### TRY IT:
Output exactly, and only, the lines below from the one with "Frame 28 of 35" down to the one with "Frame 35 of 35". Include both end lines and no pictures.

### Items from a dataset:
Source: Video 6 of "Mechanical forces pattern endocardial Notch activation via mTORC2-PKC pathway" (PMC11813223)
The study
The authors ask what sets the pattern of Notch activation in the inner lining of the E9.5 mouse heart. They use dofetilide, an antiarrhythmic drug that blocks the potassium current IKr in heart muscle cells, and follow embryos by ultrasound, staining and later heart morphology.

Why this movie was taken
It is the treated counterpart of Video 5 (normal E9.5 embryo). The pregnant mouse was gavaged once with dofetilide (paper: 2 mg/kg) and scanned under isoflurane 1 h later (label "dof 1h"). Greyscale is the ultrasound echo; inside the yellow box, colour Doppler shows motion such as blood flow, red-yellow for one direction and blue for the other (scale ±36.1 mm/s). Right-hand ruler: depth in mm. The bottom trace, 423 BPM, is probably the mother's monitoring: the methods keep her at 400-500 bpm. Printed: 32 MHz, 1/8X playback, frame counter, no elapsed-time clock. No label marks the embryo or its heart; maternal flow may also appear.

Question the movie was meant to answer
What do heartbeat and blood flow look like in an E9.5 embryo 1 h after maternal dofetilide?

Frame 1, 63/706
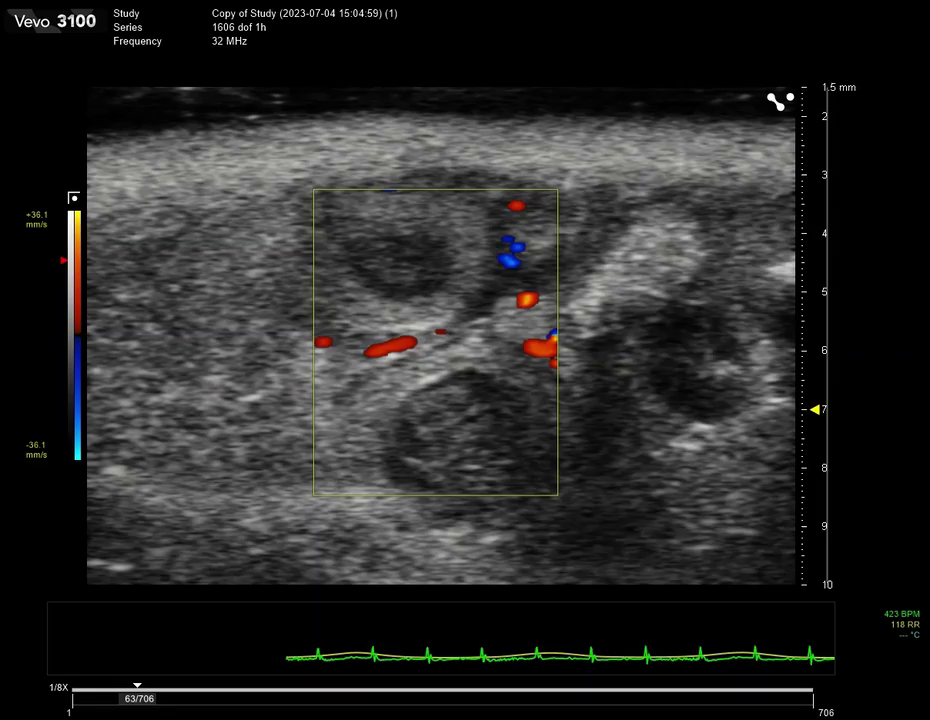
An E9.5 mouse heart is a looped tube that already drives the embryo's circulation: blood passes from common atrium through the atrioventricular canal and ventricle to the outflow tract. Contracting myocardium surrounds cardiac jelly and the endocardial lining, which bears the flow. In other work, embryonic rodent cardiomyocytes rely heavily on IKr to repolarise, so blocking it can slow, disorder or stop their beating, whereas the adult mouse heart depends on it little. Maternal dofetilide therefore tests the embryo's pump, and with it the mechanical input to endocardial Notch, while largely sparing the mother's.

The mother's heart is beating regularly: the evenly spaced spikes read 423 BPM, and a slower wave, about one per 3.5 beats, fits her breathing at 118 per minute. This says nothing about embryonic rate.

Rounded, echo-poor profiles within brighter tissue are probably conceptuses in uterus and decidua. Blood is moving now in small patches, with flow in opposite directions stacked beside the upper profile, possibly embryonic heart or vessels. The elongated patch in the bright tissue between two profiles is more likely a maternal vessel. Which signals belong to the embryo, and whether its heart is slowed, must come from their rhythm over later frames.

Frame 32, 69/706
---
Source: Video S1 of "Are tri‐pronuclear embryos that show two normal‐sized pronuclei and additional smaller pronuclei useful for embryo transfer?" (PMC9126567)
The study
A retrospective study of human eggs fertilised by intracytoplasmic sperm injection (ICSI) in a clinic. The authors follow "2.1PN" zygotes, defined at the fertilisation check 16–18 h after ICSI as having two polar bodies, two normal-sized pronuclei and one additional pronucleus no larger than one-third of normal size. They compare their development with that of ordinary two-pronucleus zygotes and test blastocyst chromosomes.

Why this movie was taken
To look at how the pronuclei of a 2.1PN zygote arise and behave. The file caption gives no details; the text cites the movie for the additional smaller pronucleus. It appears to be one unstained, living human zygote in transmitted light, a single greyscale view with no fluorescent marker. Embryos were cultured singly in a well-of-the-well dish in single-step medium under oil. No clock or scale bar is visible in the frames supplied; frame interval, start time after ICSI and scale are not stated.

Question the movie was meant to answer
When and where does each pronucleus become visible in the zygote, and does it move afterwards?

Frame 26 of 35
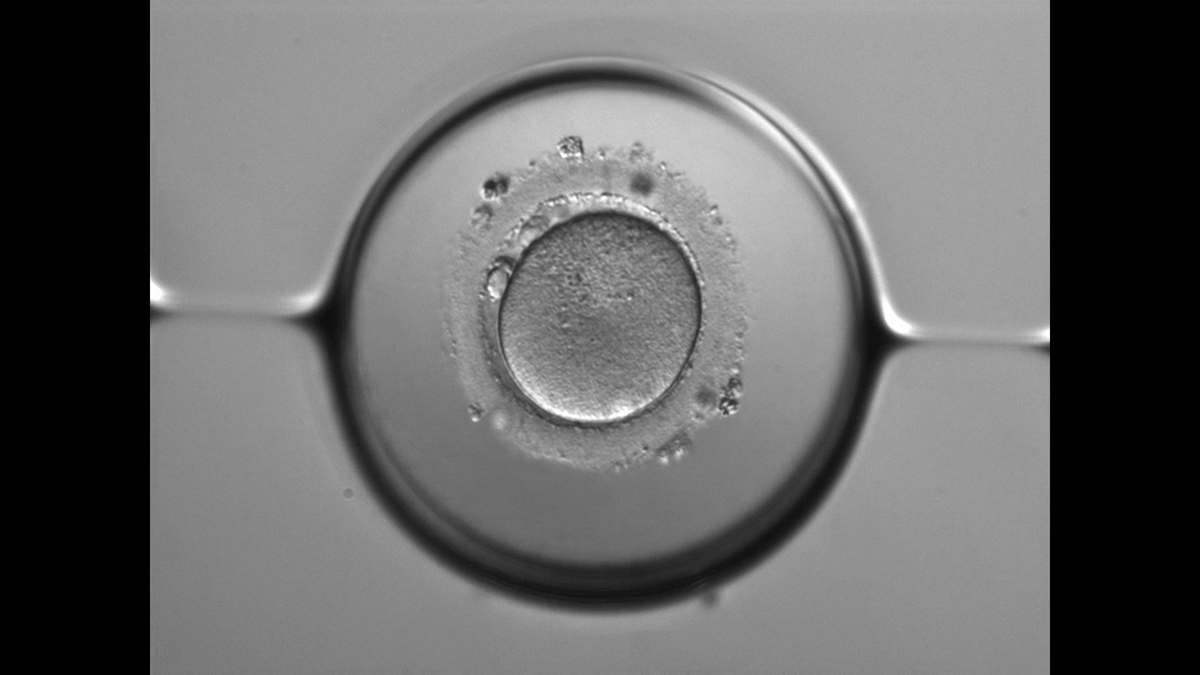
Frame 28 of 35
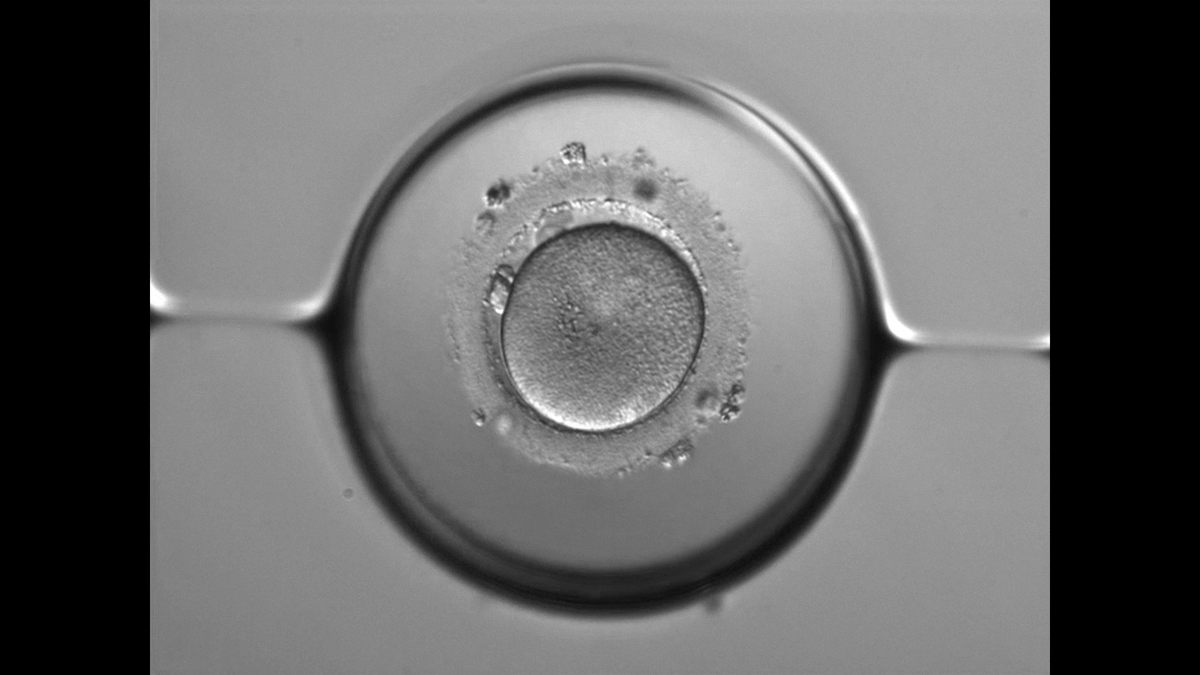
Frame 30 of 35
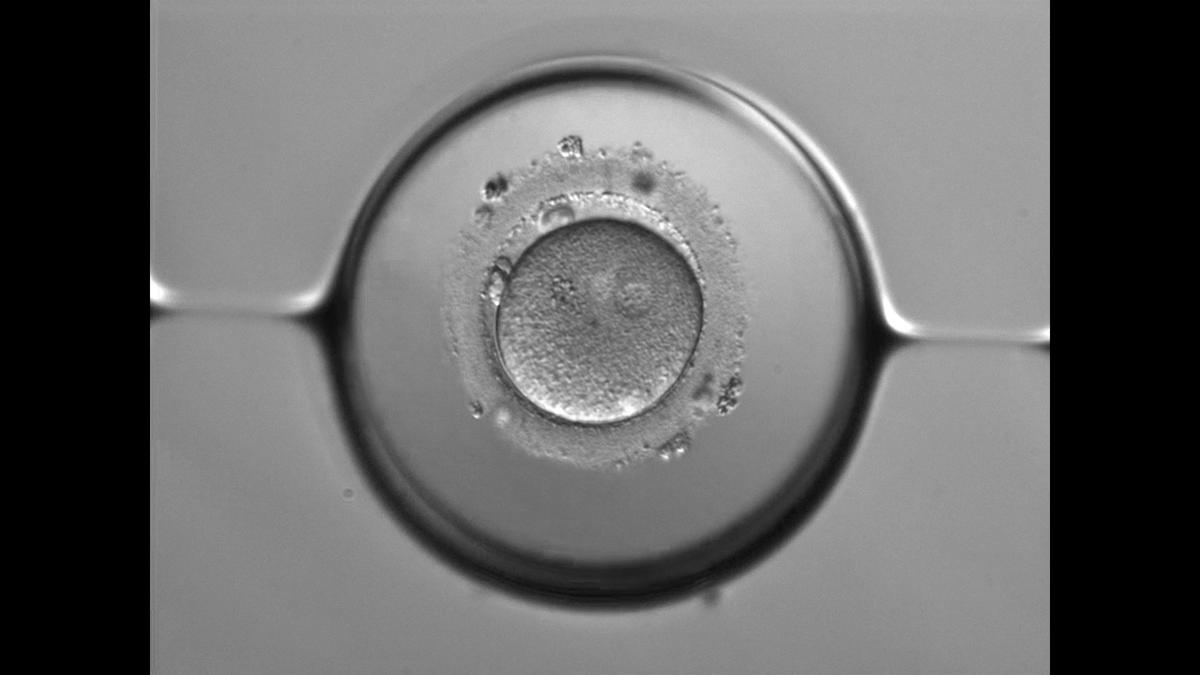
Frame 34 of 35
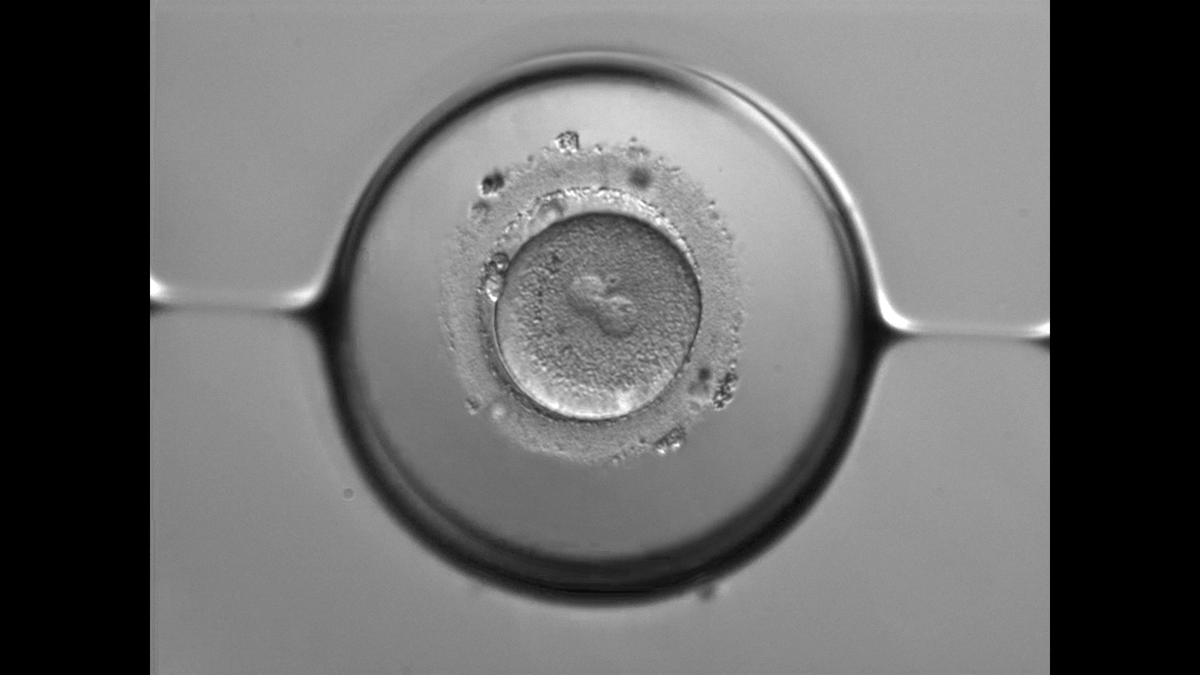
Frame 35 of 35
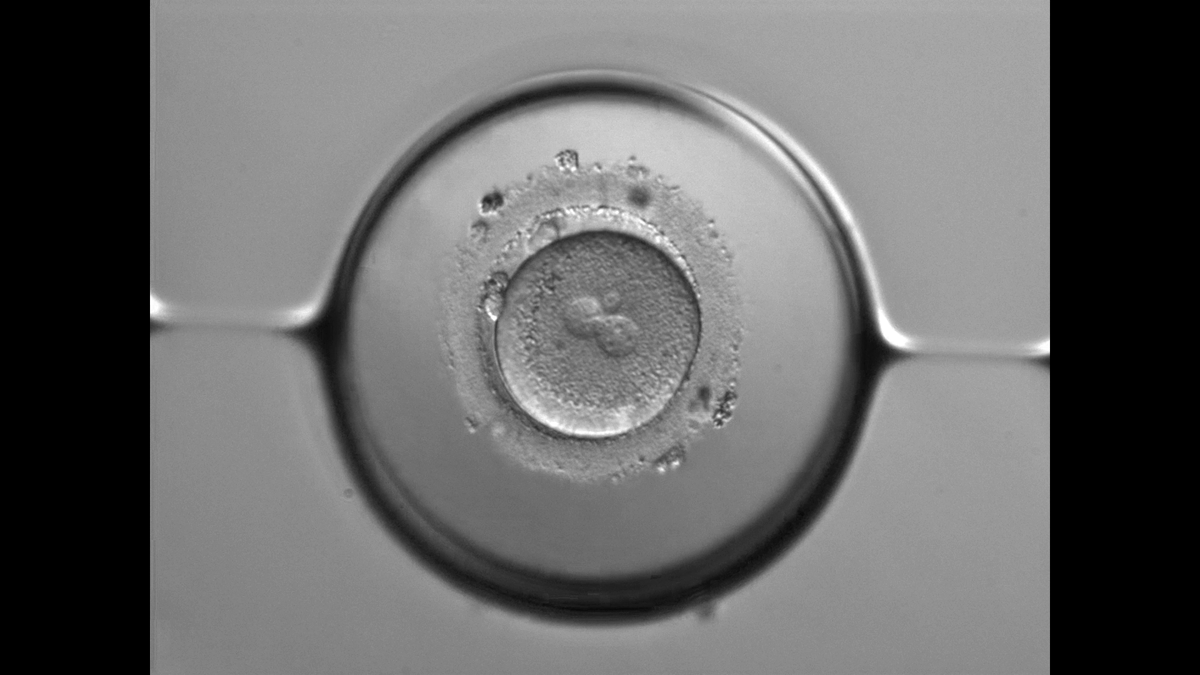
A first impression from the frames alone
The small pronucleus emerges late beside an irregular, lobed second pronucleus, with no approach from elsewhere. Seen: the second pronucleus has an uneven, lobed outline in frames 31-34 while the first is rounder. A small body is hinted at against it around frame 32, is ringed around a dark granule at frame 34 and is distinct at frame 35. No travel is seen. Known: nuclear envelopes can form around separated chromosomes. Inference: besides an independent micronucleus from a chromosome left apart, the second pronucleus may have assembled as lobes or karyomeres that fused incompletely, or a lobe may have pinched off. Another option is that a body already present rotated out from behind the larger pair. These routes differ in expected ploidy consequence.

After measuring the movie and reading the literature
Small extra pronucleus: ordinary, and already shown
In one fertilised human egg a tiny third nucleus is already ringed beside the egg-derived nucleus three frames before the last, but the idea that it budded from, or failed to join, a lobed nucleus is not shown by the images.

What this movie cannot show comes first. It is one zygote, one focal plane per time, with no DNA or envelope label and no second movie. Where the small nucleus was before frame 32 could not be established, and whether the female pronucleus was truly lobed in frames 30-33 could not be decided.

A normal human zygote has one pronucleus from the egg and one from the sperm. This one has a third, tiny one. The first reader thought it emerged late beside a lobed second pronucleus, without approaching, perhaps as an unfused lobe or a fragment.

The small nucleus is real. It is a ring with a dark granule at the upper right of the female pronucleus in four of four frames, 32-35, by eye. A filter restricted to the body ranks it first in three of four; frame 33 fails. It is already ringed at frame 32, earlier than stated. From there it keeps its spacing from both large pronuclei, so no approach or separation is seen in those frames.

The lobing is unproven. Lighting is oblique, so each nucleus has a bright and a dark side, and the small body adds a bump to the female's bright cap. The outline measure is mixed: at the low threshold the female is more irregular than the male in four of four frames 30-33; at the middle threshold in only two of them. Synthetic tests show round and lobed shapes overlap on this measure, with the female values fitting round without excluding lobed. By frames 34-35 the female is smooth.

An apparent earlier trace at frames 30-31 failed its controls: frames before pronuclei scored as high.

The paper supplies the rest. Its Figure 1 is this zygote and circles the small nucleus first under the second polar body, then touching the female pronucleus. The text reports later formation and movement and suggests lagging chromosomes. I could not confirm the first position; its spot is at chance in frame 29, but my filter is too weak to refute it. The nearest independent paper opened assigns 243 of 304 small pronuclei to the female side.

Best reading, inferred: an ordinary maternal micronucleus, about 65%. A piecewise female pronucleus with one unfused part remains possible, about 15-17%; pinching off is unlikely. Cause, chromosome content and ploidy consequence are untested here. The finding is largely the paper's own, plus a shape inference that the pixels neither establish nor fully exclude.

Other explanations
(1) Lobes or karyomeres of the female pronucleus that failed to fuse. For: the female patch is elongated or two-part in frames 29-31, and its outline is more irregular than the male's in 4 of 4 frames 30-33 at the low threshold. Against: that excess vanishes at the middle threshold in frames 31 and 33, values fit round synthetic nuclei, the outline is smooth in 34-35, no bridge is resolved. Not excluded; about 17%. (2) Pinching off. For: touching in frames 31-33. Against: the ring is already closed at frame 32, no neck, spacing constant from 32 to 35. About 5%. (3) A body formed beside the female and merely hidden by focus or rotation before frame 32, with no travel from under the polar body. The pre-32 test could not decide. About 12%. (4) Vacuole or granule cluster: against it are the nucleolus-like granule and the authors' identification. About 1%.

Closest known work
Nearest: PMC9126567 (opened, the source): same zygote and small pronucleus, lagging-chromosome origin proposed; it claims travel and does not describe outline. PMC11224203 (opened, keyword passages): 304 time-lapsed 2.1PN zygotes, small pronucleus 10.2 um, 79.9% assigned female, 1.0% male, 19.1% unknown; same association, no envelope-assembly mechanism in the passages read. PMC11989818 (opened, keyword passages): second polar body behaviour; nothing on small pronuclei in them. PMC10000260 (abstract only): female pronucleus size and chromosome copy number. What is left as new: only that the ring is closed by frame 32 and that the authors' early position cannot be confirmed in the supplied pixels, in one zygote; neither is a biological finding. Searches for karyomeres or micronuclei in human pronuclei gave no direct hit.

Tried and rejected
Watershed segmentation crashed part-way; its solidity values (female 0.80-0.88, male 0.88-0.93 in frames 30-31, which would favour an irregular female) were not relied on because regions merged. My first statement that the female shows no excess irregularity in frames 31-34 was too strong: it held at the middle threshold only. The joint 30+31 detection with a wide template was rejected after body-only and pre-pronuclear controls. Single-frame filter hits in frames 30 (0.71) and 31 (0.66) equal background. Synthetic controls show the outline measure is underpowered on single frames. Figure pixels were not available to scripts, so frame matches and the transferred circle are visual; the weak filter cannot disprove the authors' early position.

### RESULT OF THE TASK:
Frame 28 of 35
Frame 30 of 35
Frame 34 of 35
Frame 35 of 35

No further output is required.